Google App Engine: How do you count query results given an offset?

I'm implementing pagination on sorted models and, as it stands, my queries are fetching way too much data. The way I display the links to the pages is similar to Google: the current page is highlighted and there is a surrounding "padding" of pages that you can navigate to. For instance, if there are 20 pages, the padding is 5, and you're on page 10, the page links would look like this:

... 5 6 7 8 9 [10] 11 12 13 14 15 ...

The thing is, I need to calculate the number of pages AFTER the current page in order to know how many page links past the current page should be shown. To do this, I sum the number of items I would need for the padding pages, plus the current page, plus one (to know whether to show the "..."), and then fetch these results. This results in a massive query of results that, ultimately, I only need a small subset of.
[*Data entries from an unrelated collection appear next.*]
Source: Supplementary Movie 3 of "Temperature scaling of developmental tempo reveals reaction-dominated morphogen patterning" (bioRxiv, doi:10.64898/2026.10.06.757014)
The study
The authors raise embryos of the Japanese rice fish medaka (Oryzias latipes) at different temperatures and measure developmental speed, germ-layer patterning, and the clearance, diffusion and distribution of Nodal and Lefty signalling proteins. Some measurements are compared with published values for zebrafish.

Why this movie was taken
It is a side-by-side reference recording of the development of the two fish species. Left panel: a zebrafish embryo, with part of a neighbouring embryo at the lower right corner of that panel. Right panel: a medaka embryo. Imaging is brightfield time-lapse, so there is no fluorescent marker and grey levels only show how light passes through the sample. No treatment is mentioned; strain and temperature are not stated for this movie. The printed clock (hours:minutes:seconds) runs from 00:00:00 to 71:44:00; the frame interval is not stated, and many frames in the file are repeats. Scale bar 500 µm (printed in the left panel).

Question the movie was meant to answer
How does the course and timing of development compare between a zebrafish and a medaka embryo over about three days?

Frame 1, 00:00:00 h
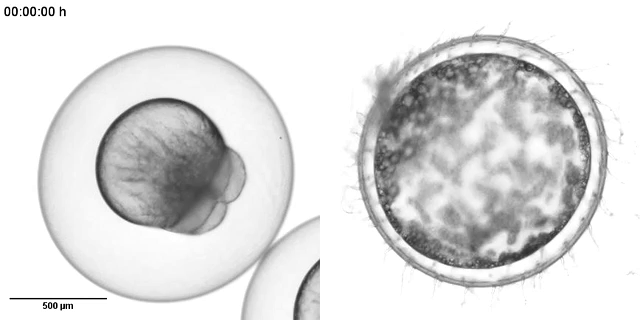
Both embryos are fertilised fish eggs in which a small cap of cells divides on top of a single large yolk. Teleost cleavage is meroblastic: cytoplasm gathers at the animal pole and is cut into blastomeres, while the yolk stays whole and feeds the embryo. These early cycles run on maternal products; in both species, zygotic transcription, Nodal/Lefty patterning of the germ layers and spreading of the blastoderm over the yolk follow later. The recording compares how fast each species moves through this shared programme.

The zebrafish is in early cleavage. A few large, rounded blastomeres bulge from the yolk, separated by clear furrows, probably the four-cell stage, although overlapping cells make the count uncertain. Streaks in the yolk converging on the cap probably mark channels that carry cytoplasm toward it. The wide perivitelline space shows that the chorion has lifted after activation.

The medaka egg fills much more of its chorion, which carries short villi and a tuft of attaching filaments. Droplets, probably oil, crowd its periphery, and a narrow perivitelline space suggests it too has been activated. No blastomeres can be resolved, so its stage is unclear. The filaments normally mark the vegetal pole, so the cell cap probably lies opposite the tuft.

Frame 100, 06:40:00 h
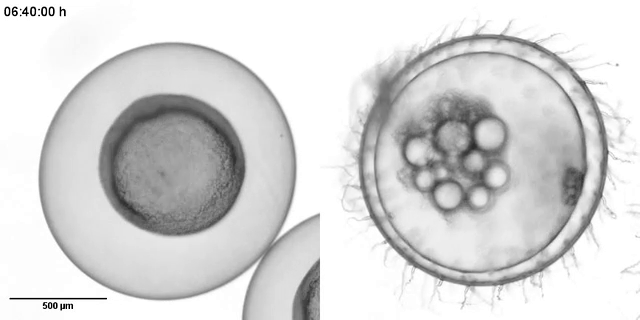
The zebrafish has moved from cleavage to epiboly, and probably into gastrulation. Its blastomeres subdivide without growing, giving a many-celled mound by about 2 h and a fine-grained blastoderm that flattens over the yolk by 3:20. This spreading depends on cells intercalating radially and on pull from the yolk syncytial layer, known from other work. By 3:44 the embryo has turned so that cells face us; from 5:28 a thicker rim, broadest on one side, is visible. This may be germ ring and shield, where Nodal-dependent mesendoderm internalises, but no involuting cells are resolved.

The medaka segregates its egg contents and then cleaves. Droplets clear from one side, gather near the filament tuft and fuse into about ten large globules, probably oil; in medaka, microtubules are known to guide this transport. The cap bulges opposite by 1:52 to 2:00, supporting the earlier placement, and membranes divide it into a row of cells between 2:16 and 2:56. The medaka therefore probably started uncleaved, some two to three hours behind the zebrafish's first cleavages. Later both poles shift, suggesting the egg rolls in its chorion.

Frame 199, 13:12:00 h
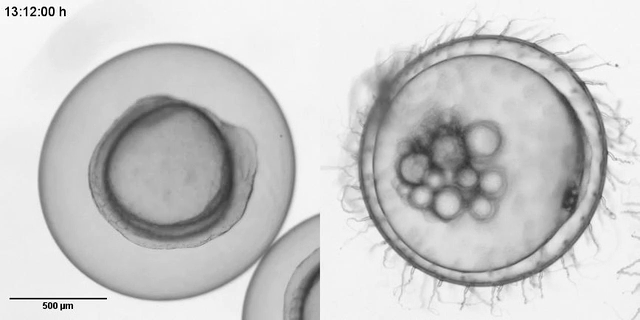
The zebrafish passes from gastrulation into axis formation, and probably early segmentation. The coarse cell texture over its yolk thins to patches by 7:44 and is gone by 8:16, consistent with the blastoderm finishing its spread, though yolk plug closure is not resolved. A thickening appears at the margin at 8:16, and by 9:52 opposite ends of the embryo bulge, probably head and tail bud. Convergence and extension, known from other work to narrow and lengthen the axis, likely build this body, which wraps around the yolk by 13:12. The embryo also turns; somites cannot yet be distinguished.

The medaka shows no body axis. Its shaded patch, probably the blastoderm, darkens and broadens until about 10 h, then fades between 11:00 and 13:00 while a thin crescent appears at the egg's edge. The globules move only about 65 µm in that time, a roll of roughly ten degrees, too little by itself to carry the whole patch out of view. The blastoderm has therefore probably also flattened into a thinner, more transparent sheet, whose edge we now see in profile. About ten globules persist, so fusion has slowed. The gap between species has widened, making slower medaka tempo more likely.

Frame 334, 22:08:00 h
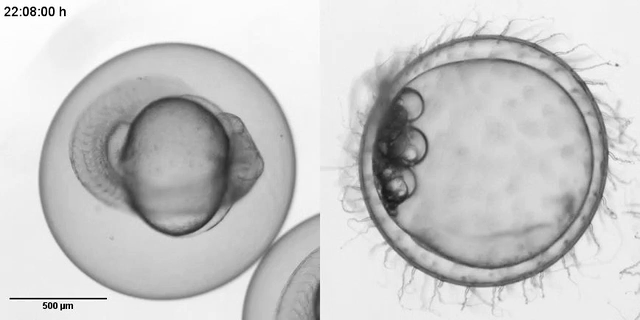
The zebrafish has moved through segmentation into organ formation. A rounded eye primordium is visible in the head by 14:40, and repeated blocks along the trunk, now recognisable as somites, become clear chevrons by 19:12. The tail bud lifts off the yolk from 16:16 and lengthens, while the yolk pinches into a ball and a narrow extension. In other work, tail progenitors supply this growth and a segmentation clock paces somite formation. Its pose is stable until about 20:30, then changes orientation twice by 22:08; early muscle coiling, which in other work begins near 17 h after fertilisation (PMC8492062), may contribute, but no contraction is resolved.

The medaka is probably finishing epiboly and beginning its body axis. Its thin crescent spans a longer arc by 14:40, as a spreading blastoderm would. The globules swing to the egg's edge by 16:16, so the egg rolled again; in profile they overlap, so further fusion cannot be judged. From 19:44 a faint line crosses the yolk, and it darkens by 21:04 to 22:08 with little change of place. An advancing blastoderm margin should sweep across the yolk, so the line is more likely the nascent embryonic axis, although a tissue fold is possible. The zebrafish reached this phase about ten hours earlier, strengthening the case for slower medaka tempo.

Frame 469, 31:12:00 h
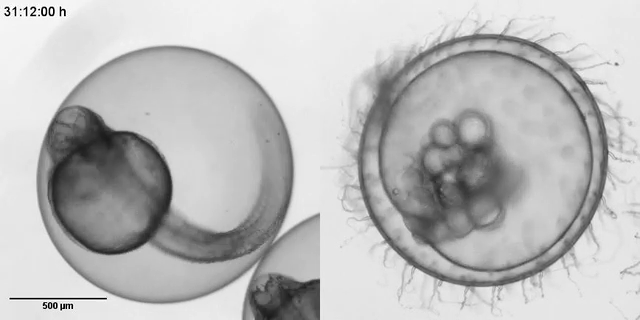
The zebrafish has probably passed from late segmentation into the pharyngula period, when the body plan is set and organs differentiate. Its trunk and tail lengthen into a long curve that follows the chorion wall, and by 25:12 a rounded eye lies beside a brain with clear spaces, probably ventricles. The embryo holds a different posture in nearly every view, with head and tail swinging around the chorion. That suggests muscle is now contracting: in other work, spinal motor circuits drive spontaneous coiling at this age, though no single twitch is resolved. The darker head may be thicker tissue or early pigment.

The medaka is building its embryonic axis. The faint line thickens into a continuous slender band by 24:00 to 24:32, running from beside the globules across most of the egg, and it keeps its place relative to them until the egg starts to roll. Between about 25:36 and 28:16 the egg rolls, bringing roughly ten globules to face us, so little fusion has occurred. The band turns with them and shortens as we see it more end-on, becoming a diffuse dark mass beneath and beside the globules. This shared movement supports a body axis attached to the yolk rather than a travelling margin. Neither somites nor eyes are resolved, so the medaka still trails.

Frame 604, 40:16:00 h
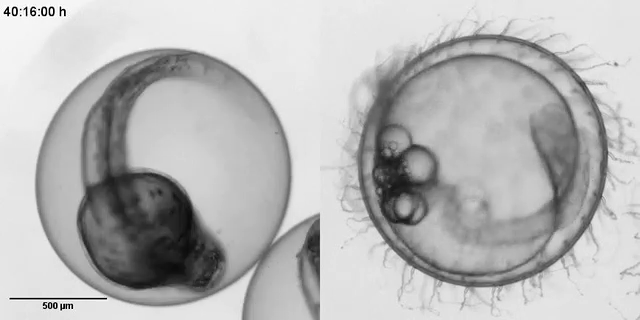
The zebrafish is deep in the pharyngula period, differentiating pigment cells on an established body plan. Small dark spots, probably young melanophores, dot its yolk by 32:40. The eyes have darkened by 37:12, when speckles cover head and trunk, and branched melanophores stand out on the yolk at 38:40. In other work, neural crest makes these body melanophores, whereas the retinal epithelium pigments the eye. Continued posture changes fit active muscle.

The medaka axis now has a recognisable head: a band with a broad end at 32:00 to 32:40 becomes a slender body with paired bulges at the head, probably optic vesicles, by 34:08. This supports axis formation as the source of the earlier band and dark mass. The body curves around the yolk, its tail near the globules. Two pale, thin-rimmed vesicles lie there from 34:48; one may be Kupffer's vesicle, whose cilia set left-right asymmetry in other work, but a pair of them makes droplets or other vesicles just as likely. About six large globules face us at 35:44, yet about nine outlines are visible at 37:28, so overlap explains the lower count and little further fusion is shown. Somites remain unresolved.

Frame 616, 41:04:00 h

Google App Engine's api provides a count() function that returns the number of results a query fetches. However, it does not allow me to specify an offset.

How do I work around this problem?

I'm considering fetching the first item on the next page after the current page, then executing count() on another query that sorts on the values of that item, if that makes sense. Am I on the right track or am I missing something completely? I'm relatively new to app engine, so go easy! Thanks :)

UPDATE:

Thank you, Peter.

Cursors are indeed the appropriate approach to use. Here's an example for anyone looking to accomplish the same:

# For example, the following query has 27 results.
book_query = Book.all().filter("name_lowercase < ", "b" )
# Let's fetch 10 books starting at offset 0...
r = book_query.fetch(10, 0)
# This returns a cursor to the book after the last fetched result, index 10
c = book_query.cursor()

# Now let's count the number of results after our fetch, limit 100.
# To use cursors, the query must be exactly the same.
book_query2 = Book.all().filter("name_lowercase < ", "b" ).with_cursor(c) 
book_query2.count(100) # Returns 17

Upvotes: 1

Views: 605

Answers (1)

Peter
Peter

Reputation: 940

I haven't used them yet, but I believe Query Cursors are what you are looking for.